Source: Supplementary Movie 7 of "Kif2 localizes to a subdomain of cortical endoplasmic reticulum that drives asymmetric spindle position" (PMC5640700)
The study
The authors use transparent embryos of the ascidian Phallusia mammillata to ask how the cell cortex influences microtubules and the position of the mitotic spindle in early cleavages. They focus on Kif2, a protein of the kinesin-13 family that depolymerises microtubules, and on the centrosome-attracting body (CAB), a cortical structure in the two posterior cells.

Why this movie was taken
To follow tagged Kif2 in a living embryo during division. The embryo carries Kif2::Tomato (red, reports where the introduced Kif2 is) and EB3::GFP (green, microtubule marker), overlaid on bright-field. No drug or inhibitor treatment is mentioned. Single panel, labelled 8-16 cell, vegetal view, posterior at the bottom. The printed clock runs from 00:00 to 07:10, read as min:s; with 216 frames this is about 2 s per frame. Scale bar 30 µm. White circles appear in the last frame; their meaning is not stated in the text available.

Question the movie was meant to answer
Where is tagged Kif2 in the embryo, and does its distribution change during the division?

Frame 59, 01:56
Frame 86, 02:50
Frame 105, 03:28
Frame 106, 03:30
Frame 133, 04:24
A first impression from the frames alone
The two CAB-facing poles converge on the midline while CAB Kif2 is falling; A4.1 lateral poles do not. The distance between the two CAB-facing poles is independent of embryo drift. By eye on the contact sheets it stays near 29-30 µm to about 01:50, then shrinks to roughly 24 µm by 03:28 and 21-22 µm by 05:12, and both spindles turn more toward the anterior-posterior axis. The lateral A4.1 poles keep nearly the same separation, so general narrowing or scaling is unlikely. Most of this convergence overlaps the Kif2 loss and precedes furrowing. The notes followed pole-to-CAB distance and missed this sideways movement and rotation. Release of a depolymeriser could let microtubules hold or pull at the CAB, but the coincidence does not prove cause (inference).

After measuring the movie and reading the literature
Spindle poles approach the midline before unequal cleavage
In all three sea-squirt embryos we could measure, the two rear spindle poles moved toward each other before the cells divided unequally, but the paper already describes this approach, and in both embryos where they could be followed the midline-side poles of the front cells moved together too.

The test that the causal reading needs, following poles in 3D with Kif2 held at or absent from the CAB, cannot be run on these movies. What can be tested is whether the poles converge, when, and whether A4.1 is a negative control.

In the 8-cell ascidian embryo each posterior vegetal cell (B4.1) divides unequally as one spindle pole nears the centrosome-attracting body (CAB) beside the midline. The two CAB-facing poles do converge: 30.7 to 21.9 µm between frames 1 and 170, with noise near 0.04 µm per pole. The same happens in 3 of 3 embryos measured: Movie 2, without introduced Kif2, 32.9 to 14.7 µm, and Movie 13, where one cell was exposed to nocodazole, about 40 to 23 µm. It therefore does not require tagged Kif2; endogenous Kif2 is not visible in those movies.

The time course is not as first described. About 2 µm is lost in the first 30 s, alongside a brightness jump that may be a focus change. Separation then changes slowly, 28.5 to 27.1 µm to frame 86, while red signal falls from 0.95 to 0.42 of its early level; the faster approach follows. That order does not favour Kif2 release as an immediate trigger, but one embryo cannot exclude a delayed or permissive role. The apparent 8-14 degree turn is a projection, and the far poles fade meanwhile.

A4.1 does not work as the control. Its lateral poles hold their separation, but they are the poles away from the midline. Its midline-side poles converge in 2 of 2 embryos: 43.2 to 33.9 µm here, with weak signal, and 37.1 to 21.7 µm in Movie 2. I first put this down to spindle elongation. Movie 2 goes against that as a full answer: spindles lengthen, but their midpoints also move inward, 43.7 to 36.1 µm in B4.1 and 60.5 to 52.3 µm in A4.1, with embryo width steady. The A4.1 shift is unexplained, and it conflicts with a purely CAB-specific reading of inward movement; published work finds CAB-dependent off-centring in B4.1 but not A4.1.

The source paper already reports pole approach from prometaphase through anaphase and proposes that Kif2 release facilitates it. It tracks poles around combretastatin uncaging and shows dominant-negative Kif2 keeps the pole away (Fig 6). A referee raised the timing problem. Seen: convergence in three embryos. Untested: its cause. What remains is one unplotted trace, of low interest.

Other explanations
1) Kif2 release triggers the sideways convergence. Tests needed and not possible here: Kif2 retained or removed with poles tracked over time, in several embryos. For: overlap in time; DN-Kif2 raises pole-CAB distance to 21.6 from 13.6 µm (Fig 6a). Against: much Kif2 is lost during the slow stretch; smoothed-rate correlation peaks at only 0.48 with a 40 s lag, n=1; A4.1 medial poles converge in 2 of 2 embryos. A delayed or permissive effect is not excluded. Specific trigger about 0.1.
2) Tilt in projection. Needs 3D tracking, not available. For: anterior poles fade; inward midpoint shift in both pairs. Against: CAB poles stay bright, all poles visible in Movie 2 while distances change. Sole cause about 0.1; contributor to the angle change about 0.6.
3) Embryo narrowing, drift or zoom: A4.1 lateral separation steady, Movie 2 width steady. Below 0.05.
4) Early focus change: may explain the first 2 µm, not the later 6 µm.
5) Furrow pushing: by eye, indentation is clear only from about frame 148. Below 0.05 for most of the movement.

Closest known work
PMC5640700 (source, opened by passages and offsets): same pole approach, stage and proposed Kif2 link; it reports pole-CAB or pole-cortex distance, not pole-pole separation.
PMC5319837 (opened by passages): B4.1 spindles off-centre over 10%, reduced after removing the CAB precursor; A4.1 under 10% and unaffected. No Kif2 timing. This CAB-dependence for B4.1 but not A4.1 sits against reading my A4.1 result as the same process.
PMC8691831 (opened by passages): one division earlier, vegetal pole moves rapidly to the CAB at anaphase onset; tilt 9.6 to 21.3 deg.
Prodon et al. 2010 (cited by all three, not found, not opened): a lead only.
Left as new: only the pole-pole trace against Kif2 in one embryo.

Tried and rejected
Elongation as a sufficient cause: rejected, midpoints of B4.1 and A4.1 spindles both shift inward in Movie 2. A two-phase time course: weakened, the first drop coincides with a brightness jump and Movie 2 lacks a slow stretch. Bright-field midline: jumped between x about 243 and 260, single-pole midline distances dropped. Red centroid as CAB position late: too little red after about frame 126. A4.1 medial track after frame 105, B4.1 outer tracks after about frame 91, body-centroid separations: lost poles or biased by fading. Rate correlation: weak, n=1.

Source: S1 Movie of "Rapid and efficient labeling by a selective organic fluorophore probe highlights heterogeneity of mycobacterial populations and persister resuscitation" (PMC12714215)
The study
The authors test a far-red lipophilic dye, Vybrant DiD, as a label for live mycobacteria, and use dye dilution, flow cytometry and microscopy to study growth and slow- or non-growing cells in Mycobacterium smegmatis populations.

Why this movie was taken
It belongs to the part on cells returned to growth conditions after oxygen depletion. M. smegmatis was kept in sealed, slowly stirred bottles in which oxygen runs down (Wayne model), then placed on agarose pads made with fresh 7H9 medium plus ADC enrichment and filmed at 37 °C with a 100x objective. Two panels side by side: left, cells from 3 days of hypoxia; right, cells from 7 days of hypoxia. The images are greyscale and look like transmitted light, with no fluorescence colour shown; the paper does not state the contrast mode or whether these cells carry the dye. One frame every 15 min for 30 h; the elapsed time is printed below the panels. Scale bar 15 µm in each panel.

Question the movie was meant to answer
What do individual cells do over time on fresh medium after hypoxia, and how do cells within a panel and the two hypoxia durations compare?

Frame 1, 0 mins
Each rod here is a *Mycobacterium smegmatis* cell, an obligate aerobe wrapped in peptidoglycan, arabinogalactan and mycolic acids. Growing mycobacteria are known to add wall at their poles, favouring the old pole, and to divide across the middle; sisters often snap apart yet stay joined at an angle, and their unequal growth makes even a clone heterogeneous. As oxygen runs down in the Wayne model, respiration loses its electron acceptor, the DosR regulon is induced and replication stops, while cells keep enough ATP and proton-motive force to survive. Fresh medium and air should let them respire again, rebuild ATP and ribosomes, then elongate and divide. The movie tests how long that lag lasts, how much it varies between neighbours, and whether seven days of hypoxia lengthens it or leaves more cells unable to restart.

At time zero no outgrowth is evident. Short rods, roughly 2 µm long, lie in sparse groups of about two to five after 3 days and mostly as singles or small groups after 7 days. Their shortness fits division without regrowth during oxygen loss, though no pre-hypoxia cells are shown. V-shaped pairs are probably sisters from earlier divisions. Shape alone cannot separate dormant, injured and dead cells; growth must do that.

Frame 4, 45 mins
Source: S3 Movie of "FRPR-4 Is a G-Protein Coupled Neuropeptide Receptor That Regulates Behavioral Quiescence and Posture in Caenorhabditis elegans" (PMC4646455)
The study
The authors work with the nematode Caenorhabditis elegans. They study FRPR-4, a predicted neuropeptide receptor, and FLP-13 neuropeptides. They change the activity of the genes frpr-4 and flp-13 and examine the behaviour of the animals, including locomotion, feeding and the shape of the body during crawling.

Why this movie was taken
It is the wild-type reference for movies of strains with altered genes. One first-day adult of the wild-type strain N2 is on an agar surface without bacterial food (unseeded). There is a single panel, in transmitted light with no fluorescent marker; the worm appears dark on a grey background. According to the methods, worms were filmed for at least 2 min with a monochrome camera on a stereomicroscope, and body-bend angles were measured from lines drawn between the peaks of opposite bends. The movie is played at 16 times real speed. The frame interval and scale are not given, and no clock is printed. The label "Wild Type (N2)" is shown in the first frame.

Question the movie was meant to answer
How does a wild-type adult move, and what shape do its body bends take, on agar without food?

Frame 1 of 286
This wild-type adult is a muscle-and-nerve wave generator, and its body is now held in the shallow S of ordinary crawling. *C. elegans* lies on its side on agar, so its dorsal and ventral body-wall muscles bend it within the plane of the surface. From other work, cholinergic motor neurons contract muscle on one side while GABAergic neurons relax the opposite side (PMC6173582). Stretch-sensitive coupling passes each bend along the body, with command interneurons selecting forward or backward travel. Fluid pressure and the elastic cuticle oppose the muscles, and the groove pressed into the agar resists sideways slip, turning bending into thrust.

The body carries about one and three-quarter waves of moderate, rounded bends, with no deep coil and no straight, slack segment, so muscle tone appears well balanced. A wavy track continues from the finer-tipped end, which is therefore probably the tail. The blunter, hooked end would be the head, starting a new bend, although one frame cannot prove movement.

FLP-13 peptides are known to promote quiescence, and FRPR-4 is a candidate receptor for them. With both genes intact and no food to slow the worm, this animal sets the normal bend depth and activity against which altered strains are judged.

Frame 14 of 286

○ ○ ○ ○ ○

Search the material above for the string "cortical", and copy every line in which it turns up.

*Written solution*.
Source: Supplementary Movie 7 of "Kif2 localizes to a subdomain of cortical endoplasmic reticulum that drives asymmetric spindle position" (PMC5640700)
The authors use transparent embryos of the ascidian Phallusia mammillata to ask how the cell cortex influences microtubules and the position of the mitotic spindle in early cleavages. They focus on Kif2, a protein of the kinesin-13 family that depolymerises microtubules, and on the centrosome-attracting body (CAB), a cortical structure in the two posterior cells.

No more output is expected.